Naloxone(Drug information on naloxone) hydrochloride (Narcan and generics), an opioid antagonist that is used intravenously to reverse adverse effects of excessive opioid administration, has been used successfully given orally to manage opioid-induced constipation. When given via the oral route, naloxone has a very high first-pass hepatic metabolism. This route allows pharmacologic doses of naloxone to reach the opioid receptors in the bowel that cause constipation, without leading to significant plasma levels of the drug that would reverse any analgesic effects of the opioid.

In a small study, Dr. Foss said, oral naloxone doses that caused a laxative response ranged from 1 to 16 mg in patients who had been receiving opioids at a dose of 49 to 53 morphine(Drug information on morphine)-equivalent milligrams intramuscularly. Opioid withdrawal was seen in one patient at naloxone doses higher than 12 mg.

In a controlled study by N. P. Sykes [Palliative Medicine 10(2):135-144, 1996], patients received an oral naloxone dose of 0.5% to 80% of the daily morphine equivalent dose (1 to 20 mg of naloxone for 40 to 600 mg of oral morphine).

Higher naloxone doses (more than 10% of the total equivalent morphine dose) had a laxation response, in a dose-dependent manner. However, in those patients receiving naloxone at a rate more than 20% of the morphine dose, adverse effects occurred, ranging from abdominal colic attributed to laxation, to symptoms of opioid withdrawal syndrome in patients who received the highest naloxone percent doses.

Dr. Foss concluded that there is a relatively narrow therapeutic window for effective dosing of oral naloxone to manage opioid-related constipation. Nalbu-phine glucuronide, an agent with both opioid agonist and antagonist activity, also showed a narrow therapeutic window when similarly used to manage constipation, he said.

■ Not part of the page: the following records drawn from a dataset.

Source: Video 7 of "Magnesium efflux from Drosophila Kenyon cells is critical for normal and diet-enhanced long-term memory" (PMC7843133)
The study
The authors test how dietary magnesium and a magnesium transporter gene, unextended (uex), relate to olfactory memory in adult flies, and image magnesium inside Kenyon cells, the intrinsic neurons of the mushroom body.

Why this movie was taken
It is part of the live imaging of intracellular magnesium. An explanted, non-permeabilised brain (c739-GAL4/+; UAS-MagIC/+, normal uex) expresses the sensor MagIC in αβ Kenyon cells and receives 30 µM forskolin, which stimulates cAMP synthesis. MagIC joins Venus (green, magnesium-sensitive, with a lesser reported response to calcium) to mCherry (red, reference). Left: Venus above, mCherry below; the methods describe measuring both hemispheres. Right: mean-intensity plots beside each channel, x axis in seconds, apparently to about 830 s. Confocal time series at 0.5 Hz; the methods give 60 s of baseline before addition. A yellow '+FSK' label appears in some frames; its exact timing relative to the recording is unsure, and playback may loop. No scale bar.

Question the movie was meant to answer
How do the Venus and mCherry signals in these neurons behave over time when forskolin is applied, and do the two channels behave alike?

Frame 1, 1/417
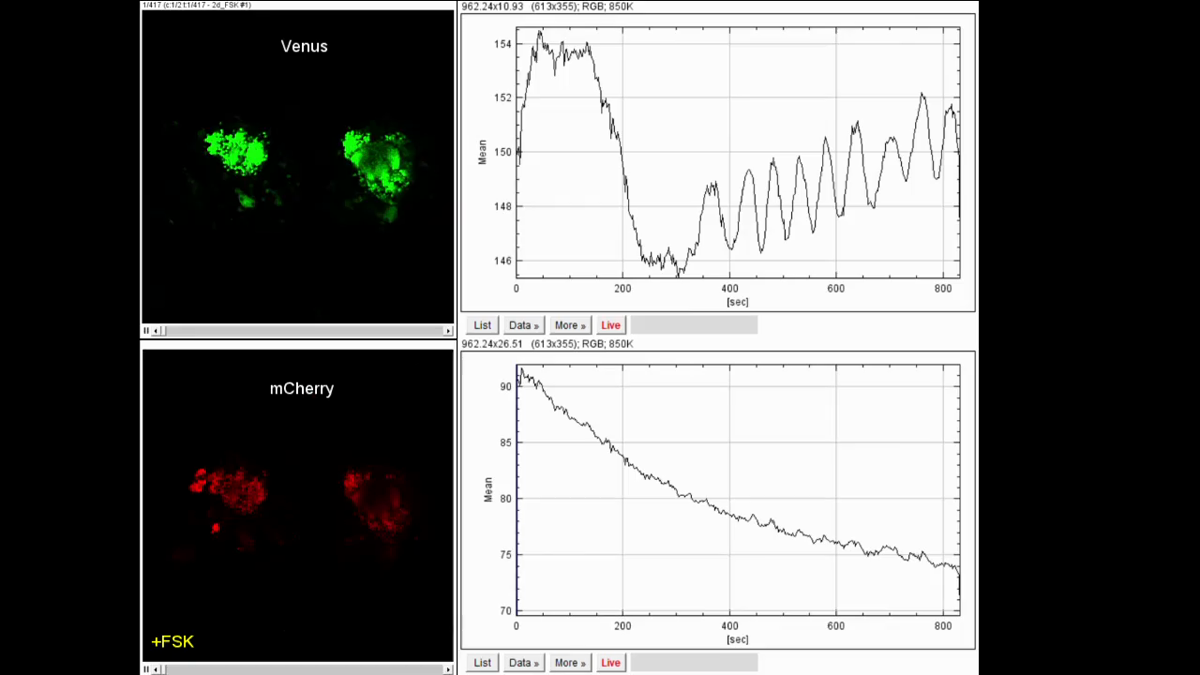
The αβ Kenyon cells in both hemispheres are at the start of the recording, with MagIC filling two clusters of small cell bodies at the back of the brain. The dimmer zone beside the bodies in one cluster is probably calyx, where their dendrites normally receive odour input. In Kenyon cells, modulators such as dopamine arriving together with odour-evoked calcium are known to drive the Rutabaga adenylyl cyclase, and the resulting cAMP supports memory (PMC4523784). Forskolin stimulates cyclase directly, so it tests whether cAMP alone can move intracellular magnesium. UEX, normal here, belongs to the CNNM family, whose members promote magnesium efflux. The family's cyclic-nucleotide-binding-like domain does not bind cAMP in mammalian CNNM4 (PMC6940986), so any cAMP effect is probably indirect, for example through protein kinase A.

At this instant mean Venus is near 150 and mCherry near 91. The '+FSK' label shows from the first frame, with no unlabelled stretch before it. In the companion magnesium and EDTA recordings the matching label appears after a short unlabelled stretch and the Venus change follows. Forskolin was therefore probably added at or before this start, though the 60 s baseline is then missing and the timing stays unproven.

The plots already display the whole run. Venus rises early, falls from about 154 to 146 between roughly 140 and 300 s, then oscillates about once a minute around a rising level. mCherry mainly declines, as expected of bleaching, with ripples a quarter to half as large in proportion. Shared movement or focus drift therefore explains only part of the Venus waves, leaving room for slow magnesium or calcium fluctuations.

Dr. Foss has been studying a newer quaternary opioid antagonist, methyl-naltrexone, to selectively inhibit opioid receptor binding in the gut without producing systemic opioid antagonism. The methylated molecule has lower lipo-philicity, which results in less drug being absorbed across the GI mucosa.

In studies to date with normal volunteers and with people on methadone(Drug information on methadone) maintenance, methylnaltrexone has been shown to normalize delayed gastrointestinal transit stemming from opioids and to produce a rapid laxative effect without causing systemic opioid withdrawal, Dr. Foss commented.